Role of corticular photosynthesis following defoliation in Eucalyptus globulus

Defoliation can reduce net fixation of atmospheric CO₂ by the canopy, but increase the intensity and duration of photosynthetically active radiation on stems. Stem CO₂ flux and leaf gas exchange in young Eucalyptus globulus seedlings were measured to assess the impact of defoliation on these processes and to determine the potential contribution of re-fixation by photosynthetic inner bark in offsetting the effects of defoliation in a woody species.
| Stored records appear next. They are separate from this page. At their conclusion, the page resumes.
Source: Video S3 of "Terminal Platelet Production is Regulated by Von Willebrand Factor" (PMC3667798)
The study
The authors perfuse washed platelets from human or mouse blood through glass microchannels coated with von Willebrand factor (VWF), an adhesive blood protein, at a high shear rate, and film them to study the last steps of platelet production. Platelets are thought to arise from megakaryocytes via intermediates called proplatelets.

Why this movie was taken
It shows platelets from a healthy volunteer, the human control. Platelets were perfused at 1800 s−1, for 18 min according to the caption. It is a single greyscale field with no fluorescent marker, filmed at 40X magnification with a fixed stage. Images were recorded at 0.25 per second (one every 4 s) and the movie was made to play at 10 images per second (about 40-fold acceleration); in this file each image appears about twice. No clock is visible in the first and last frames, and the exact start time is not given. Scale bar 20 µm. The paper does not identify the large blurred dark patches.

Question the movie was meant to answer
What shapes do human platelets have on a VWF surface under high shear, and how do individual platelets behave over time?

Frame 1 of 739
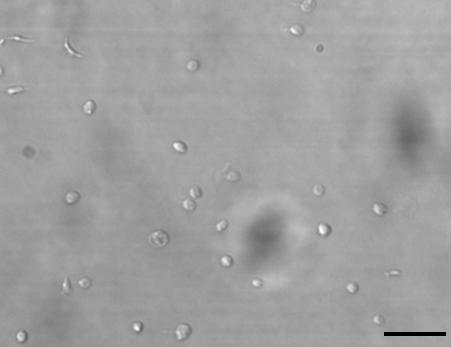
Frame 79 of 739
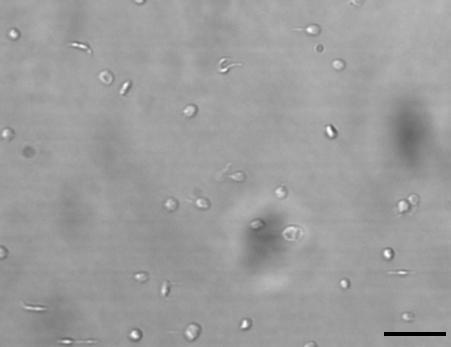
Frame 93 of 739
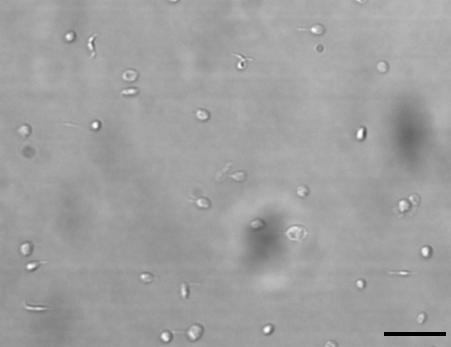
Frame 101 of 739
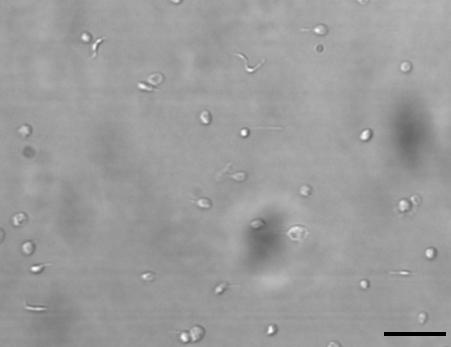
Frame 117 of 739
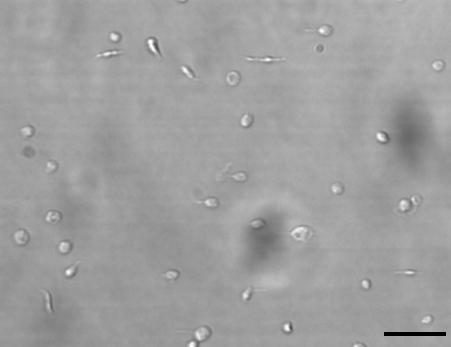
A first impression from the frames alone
One slender platelet can probably be followed through the whole film, slender throughout, neither lengthening nor dividing. Linking sheet positions, the bent spindle of frame 1 appears to become the knobbly rod (117), the crosswise rod (159-203, 254-296), the flow-aligned rod (317-338, 401-443), the bent neighbour of the oval disc (483-505), the long curved cell (549-693) and the final straight strand (739). It advances roughly 70 µm, stays near 9-11 µm long, and bends and straightens several times. The notes treat these as several cells. If it is one cell, its slender form outlasts the whole perfusion without rounding or fission, so the shape is a stable state that drag bends but does not create. From other work, circulating preplatelets and proplatelets can interconvert with discs and barbells; this cell shows no such conversion here.

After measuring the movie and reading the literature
Slender platelets stay slender throughout flow
One long, thin human platelet can be followed without a break through the whole film as it is dragged about 74 µm, bending and flipping but never rounding up or splitting, and five other slender cells in the same film also stay slender while they are followed.

Against the finding first: the target is not shown to keep a constant length, and whether drag created its form cannot be tested, because it was slender on arrival and no flow-off or unflowed state was filmed.

A healthy-donor platelet that is slender in frame 1 can be followed to frame 739. I viewed it in nearly every kept image. The feared gaps are not gaps: at 338-391 it bends, touches a small disc and pivots, and at 443-483 it makes three quick turns. Overlap with another slender cell early on does not swap them. The largest step between consecutive clean images is 3.7 µm against a median of 0.15 µm; net advance is 74 µm, with 11 recorded turns above 25 degrees. It never rounds, shows a disc face or divides, and it is nearly twice a disc's width.

Its median contour length goes from 6.8 to 8.1 µm at one threshold and 7.6 to 8.6 µm at another. Near-flow-aligned dwells agree at a low cut, but at higher cuts early and late dwells overlap. Discs do not grow. The gain is small, could be partly a trailing tail or shading, and is not general: none of five other slender cells shows it, and A, C and E read slightly shorter at the end. The first reader's 9-11 µm exceeds most of my values.

Those five cells, sampled at 30 images each, all stay slender while followed, with no division seen. With the target that is 6 of 6 in one film from one donor. One folds into hairpins and rings and reopens. The seen part is therefore durability and reversible bending. Untested are the cause of the form, what holds it, and what anchors it. Tubulin staining along slender curved mouse cells in Fig 2D makes a microtubule bundle plausible, no more. The two mouse films gave only stretches of a minute or less.

The authors print this cell at frame 495 in Fig 7B and describe the knotting of its neighbour, but give no track, lifetime or length. Hyper-stable circulating preplatelets are reported in Crlf3-deficient mice. What is new is a live single-cell record in normal human platelets: a new case of a known kind.

Timing: the mouse films' clocks advance about 1.3 s per frame, not 4 s, which fits the caption's 18 min for this film (inference). The useful point is cautionary: slender shape in one frame is no sign of imminent fission, and a coiled cell can briefly resemble a disc.

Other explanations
1. Several cells stitched together. Against: continuous track. Probability 0.02.
2. A disc seen edge-on. For: a neighbouring oval ring does turn into a short rod (479, 511). Against: the target shows no face in 370 images, is 7-9 µm long against about 4.6 µm discs, and bends into crescents. 0.02.
3. Apparent lengthening is optical (shading depends on orientation or roll). For: cross-flow dwells read short (6.0-6.3 µm at 241-285), late dwells partly overlap early ones at higher cuts, other cells do not lengthen. Against: gain at low cut in near-flow-aligned dwells; discs stable. 0.4.
4. Lengthening is mainly a thin membrane tail drawn from the upstream end. For: faint left tail at 687-707. Against: bead peaks look further apart by 411-421 in the axis profile. 0.3.
5. A proplatelet before a fission that falls outside the film. For: late beaded form (695-739), fission claimed in Video S1 caption. Against: no neck progresses here, 0 of 6 cells divide. Cannot be excluded after the last frame.

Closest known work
Nearest: PMC3667798 (source, opened): same film, same cell as a still, and folding and unfolding described for a neighbour. Left as new: the unbroken whole-film track, absence of rounding or division in 6 of 6 followed cells, and the length record.
PMC7614665 (passages opened): circulating preplatelets as shafts, barbells or beads on a string, abundant and called hyper-stable in Crlf3-/- mice, rarely seen in control mouse smears. Same: long-lived elongated forms. Differs: mutant mouse blood, imaged on smears and by flow cytometry, not live tracking on VWF.
PMC6678703 (keyword search inside it): no matching passage.
PMC3003328: not in the open collection; disc-barbell interconversion is therefore a recalled lead, unchecked.
Searches 22-24, 26-29, 35, 38 showed no paper tracking a slender platelet on VWF; they match titles and abstracts of open papers only.

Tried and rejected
Nearest-neighbour tracking hopped between cells. Automated linking in three movies included merged pairs and the scale-bar label, so its ratios (0.99, 1.05, 0.89) are not evidence; they showed no general lengthening either. No two consecutive kept images are identical (smallest mean difference 1.78). A dwell average across a flip gave a doubled cell (465-467), ignored. Contact images (e.g. 485-493) merged with the neighbour and were excluded. Testing whether lengthening repeats came out negative: 0 of 5 other slender cells (four with usable masks). The knotting cell's masks broke on its thin arms.

Pot and field trials examined how artificial defoliation of the canopy affected the photosynthetic characteristics of main stems of young Eucalyptus globulus seedlings. Defoliated potted seedlings were characterized by transient increases in foliar photosynthetic rates and concomitant decreases in stem CO₂ fluxes (both in the dark and light). Defoliated field-grown seedlings showed similar stem CO₂ flux responses, but of reduced magnitude. Despite demonstrating increased re-fixation capability, defoliated potted-seedlings had slowed stem growth. The green stem of seedlings exhibited largely shade-adapted characteristics. Defoliation reduced stem chlorophyll a/b ratio and increased carotenoid concentration. An increased capacity to re-fix internally respired CO₂ (up to 96%) suggested that stem re-fixation represents a previously unexplored mechanism to minimize the impact of foliar loss by maximizing the contribution of all photosynthetic tissues, particularly for young seedlings.